Your instructions: Where the records below show a line containing "The authors use", start copying; end with the line containing "Why this movie was taken", and copy it too.

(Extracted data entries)
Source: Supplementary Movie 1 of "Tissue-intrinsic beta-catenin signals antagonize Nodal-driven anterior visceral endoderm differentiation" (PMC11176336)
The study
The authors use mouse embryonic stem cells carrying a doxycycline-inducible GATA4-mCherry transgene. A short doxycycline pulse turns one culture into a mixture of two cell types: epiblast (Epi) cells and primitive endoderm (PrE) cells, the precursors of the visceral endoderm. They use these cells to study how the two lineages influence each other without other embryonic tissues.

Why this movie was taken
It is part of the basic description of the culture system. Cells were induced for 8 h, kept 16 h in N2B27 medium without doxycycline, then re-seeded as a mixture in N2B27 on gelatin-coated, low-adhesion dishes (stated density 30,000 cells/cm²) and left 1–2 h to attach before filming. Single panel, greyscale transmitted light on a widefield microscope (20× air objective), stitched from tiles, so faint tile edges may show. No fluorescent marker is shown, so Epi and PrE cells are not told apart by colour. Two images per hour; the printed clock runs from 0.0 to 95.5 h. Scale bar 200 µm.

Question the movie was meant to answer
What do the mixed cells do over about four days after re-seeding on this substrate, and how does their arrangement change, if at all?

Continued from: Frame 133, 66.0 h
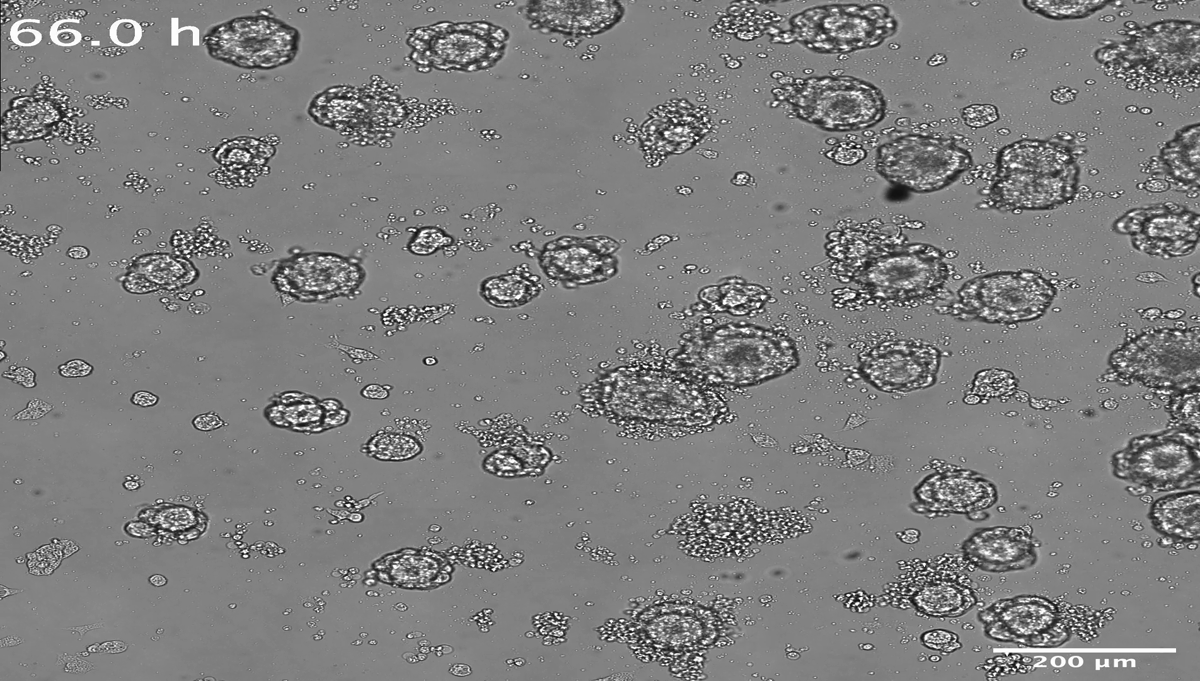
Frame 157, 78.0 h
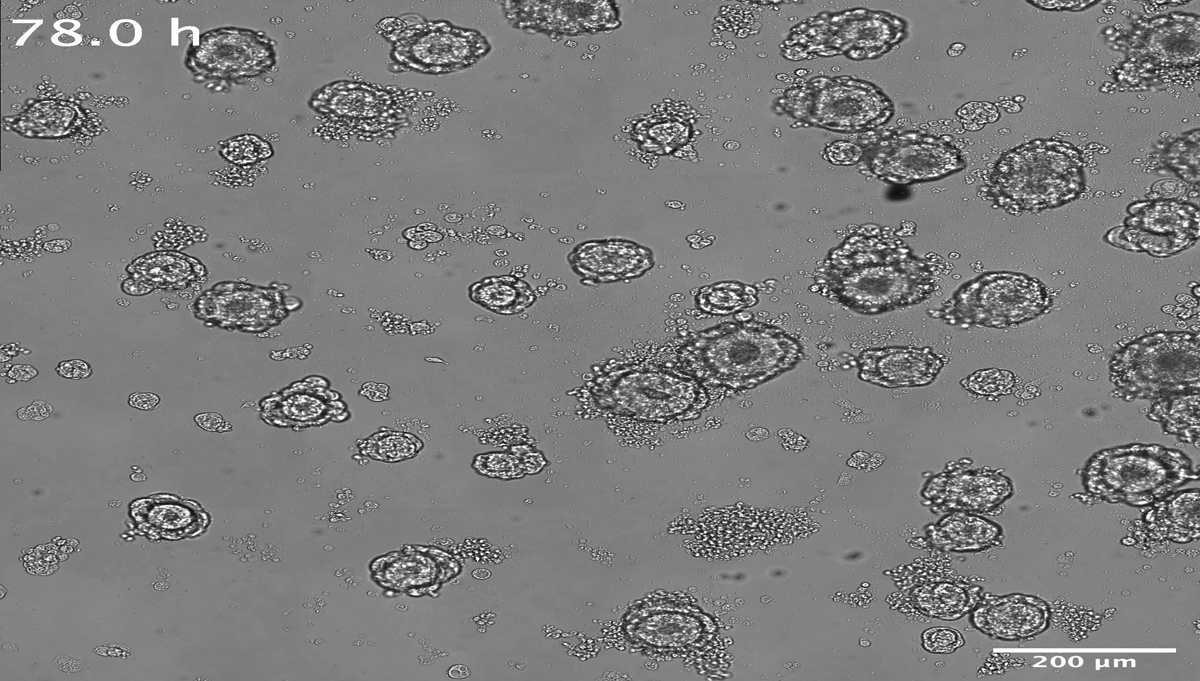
The surviving aggregates are consolidating a layered architecture rather than growing much. Several smaller ones that were lobed or debris-laden, including two in the sparse region, now show a smooth rim, an inner cell mass and a central focus. The layering persists in large aggregates as they shift position, which favours real organisation over edge optics. PrE epithelium around polarising Epi remains probable but unproven. In the left-hand central aggregate the focus sharpens into a dark, well-bounded slit by 75-78 h, the best candidate so far for a narrow lumen. In embryos, basement-membrane integrin signalling, not cell death, turns the epiblast into a rosette that then opens a lumen (PMC3991392). Most other foci remain diffuse, so thick centres or dying cores are still possible.

Fusion stays selective. A two-lobed aggregate loses its internal cleft between about 72 and 78 h and rounds up, whereas the two large central aggregates still keep their boundary, perhaps because established outer layers resist merging. At 74-78 h one large aggregate shifts against its ragged neighbour, which becomes a beaded cap, so such clusters are not always left outside; true incorporation is unclear. Elsewhere a small compact body falls apart, the collapsed heap does not recover, and flat cells between aggregates become scarcer, probably rounding up, joining clusters or dying.

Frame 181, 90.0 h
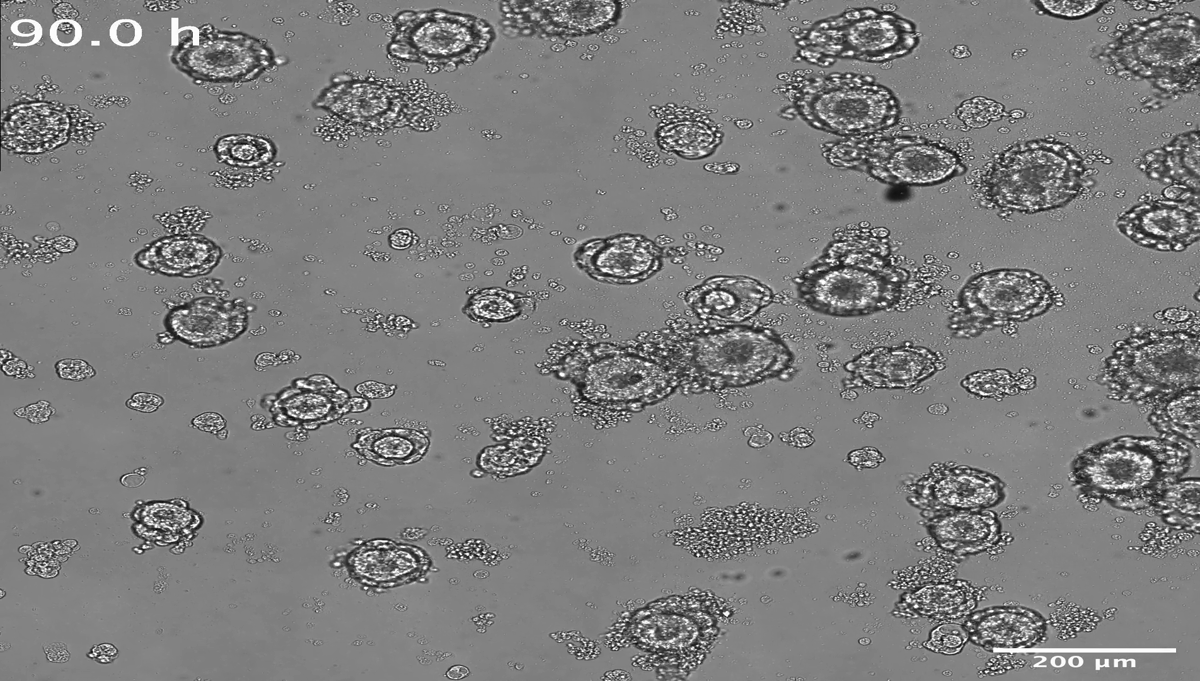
The outer and inner layers are now physically separating in at least one aggregate, the strongest evidence so far for two distinct tissues. In the small aggregate above the right-hand central one, a pale space opens from about 84 h and enlarges: the outer wall expands from about 65 x 55 µm at 78 h to 95 x 75 µm at 90 h, while the compact inner mass stays roughly 35-40 µm wide and is left to one side. Ion and water transport by the outer epithelium probably fills this space. PrE-derived endoderm around Epi fits: in a stained aggregate from the same study, GATA6-positive outer cells in places seem to stand off a laminin sheet that stays on the POU5F1-positive inner mass. Lineage is still unmarked here.

A tiny body in the sparse region becomes a hollow, thin-walled vesicle, growing from about 23 to 31 µm. It may be a fluid-secreting cyst without an Epi core, or just a swelling, dying cell.

A nearby aggregate also shows a clearer rim around its inner mass from about 84 h, and the left-hand central one rounds its core around a small, dark focus while staying distinct from its partner. Layering blurs in two sparse-region aggregates, through turning or cell loss. The ragged cap remains outside its large neighbour, arguing against incorporation so far.

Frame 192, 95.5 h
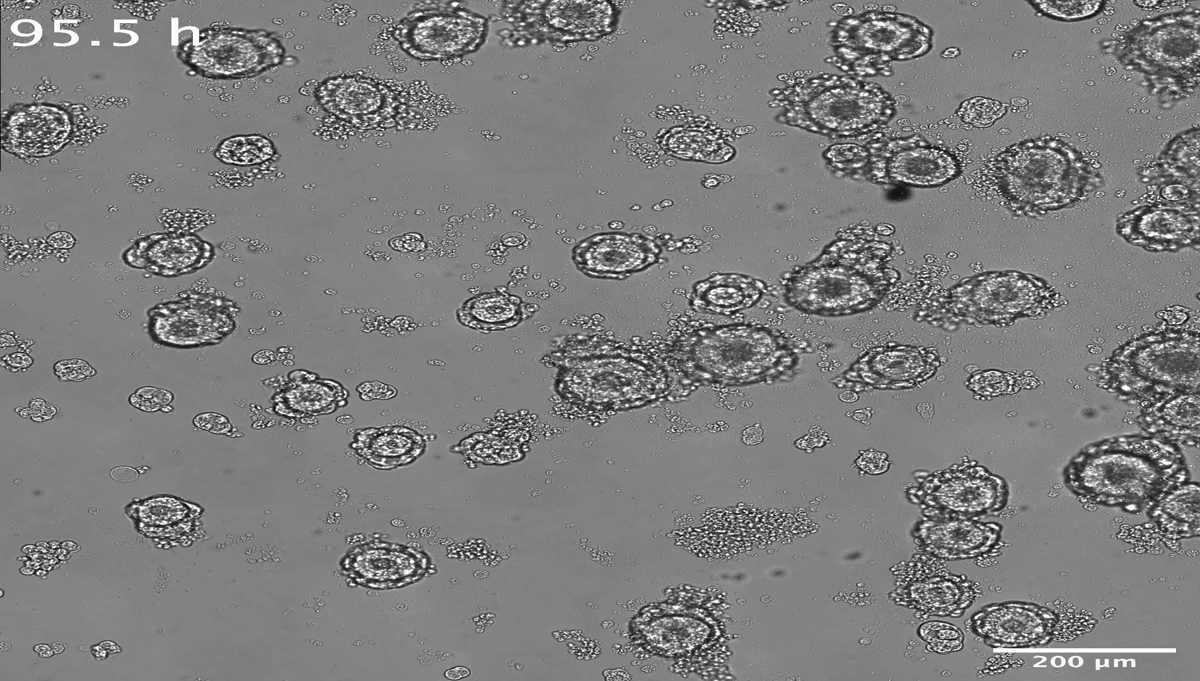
The aggregates end the movie in a layered but mechanically dynamic state: the outer layer can separate from the core and close back onto it. In the small aggregate above the right-hand central one, the wall shrinks from about 95 x 75 µm at 91 h to 73 x 62 µm by 92.5 h, leaving a compact oval with a more centred core inside a rim, then begins to widen again from about 94 h. Fluid leaking through the thin wall, or its contraction, followed by refilling could explain this, though turning may contribute. The core keeps its integrity throughout, so two layers remain the best reading. The hollow vesicle in the sparse region goes on swelling, to about 35 µm.

Other aggregates gain clearer rims, including a small one left of the central pair, while one to the right becomes elongated and ragged as it sheds cells. A small, capped aggregate below the central pair also loses its smooth outline, so viability still varies. The central pair keeps its boundary.

Over four days, the mixed cells spread, compacted and often became concentric aggregates. Lineage is unmarked here, but a stained aggregate in the same study has GATA6-positive cells outside, a laminin sheet, and POU5F1-positive nuclei set radially around a nearly nucleus-free centre. The rims and cores seen here are therefore very probably PrE-derived endoderm around polarised Epi.

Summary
The mixed Epi and PrE cells balance grip on the gelatin against adhesion to each other, and the balance shifts over four days. At 0 h the cells are round singles, chains and loose clusters. After brief bunching, they spread, and by 13 h form flat, cohesive colonies, probably through integrin adhesion. From about 15 h colonies lose their anchors and round up one by one, probably through cadherin-linked actomyosin contraction; most are thick aggregates by 37 h, and the last large one withdraws its anchors by about 53 h, still elongated. Growth and some fusion continue, but from about 41 h many cells are shed, probably dying, and weak aggregates collapse. Some aggregates travel 150 µm or more.

Rims appear at 47-49 h, and by 66 h several aggregates have a rim, an inner mass and often a central focus, a pattern more widespread at 95.5 h. In related cultures, PrE-derived laminin helps Epi cells polarise beneath an endoderm layer, and blocking apoptosis does not prevent the lumen (PMC9534490). That very probably explains the layering, but lineage is unmarked here.

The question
The cells do not stay as a mixed sheet: they attach and spread (13 h), contract into three-dimensional aggregates (mostly by 37 h), and many aggregates then become concentric (first hints at 49 h, clearer at 66 h, widespread at 95.5 h). Aggregates vary in size, and some only shed cells or disintegrate.

The movie answers the question partly. The change from scattered cells to layered aggregates is clear, but neither lineage is marked, so sorting itself is not seen. The same study's light-sheet movies supply the identities for a stained aggregate: GATA6-positive cells outside, a laminin sheet, and POU5F1-positive nuclei arranged radially inside. When and how cells reach those positions is not shown; in embryoid bodies, differentiated endoderm cells sort to the surface whatever their cadherin adhesion, probably because they can polarise there (PMC3925315).

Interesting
1. Fusion is selective and slow. A necked pair shares one outline by about 49 h but loses its internal cleft only between 72 and 78 h, whereas the two large central aggregates touch from about 43 h and keep a boundary to 95.5 h. An established outer layer or basement membrane may block merging. The boundary is clear, its cause a guess; pair aggregates of different ages, with laminin staining or PrE depletion.

2. One small aggregate opens a pale space between wall and core from about 84 h, which collapses between 91 and 92.5 h and starts to reopen from about 94 h. This could be cycles of fluid pumping and leakage or wall contraction. Moderate confidence, from one case, since turning could contribute; test with confocal imaging, a fluid tracer and ion-transport inhibitors.

3. Survival diverges: one aggregate is a heap of loose cells from about 60 h while others persist. Size, lineage ratio or survival signals may decide; stem cell aggregates lacking PrE are reported not to proliferate in minimal medium (PMC9534490). The collapse is clear, the cause unknown; track lasting lineage reporters (GATA6 and POU5F1, since the GATA4-mCherry pulse is transient) and a caspase reporter from seeding, varying the Epi:PrE ratio and aggregate size.

Finished exercise:
The authors use mouse embryonic stem cells carrying a doxycycline-inducible GATA4-mCherry transgene. A short doxycycline pulse turns one culture into a mixture of two cell types: epiblast (Epi) cells and primitive endoderm (PrE) cells, the precursors of the visceral endoderm. They use these cells to study how the two lineages influence each other without other embryonic tissues.

Why this movie was taken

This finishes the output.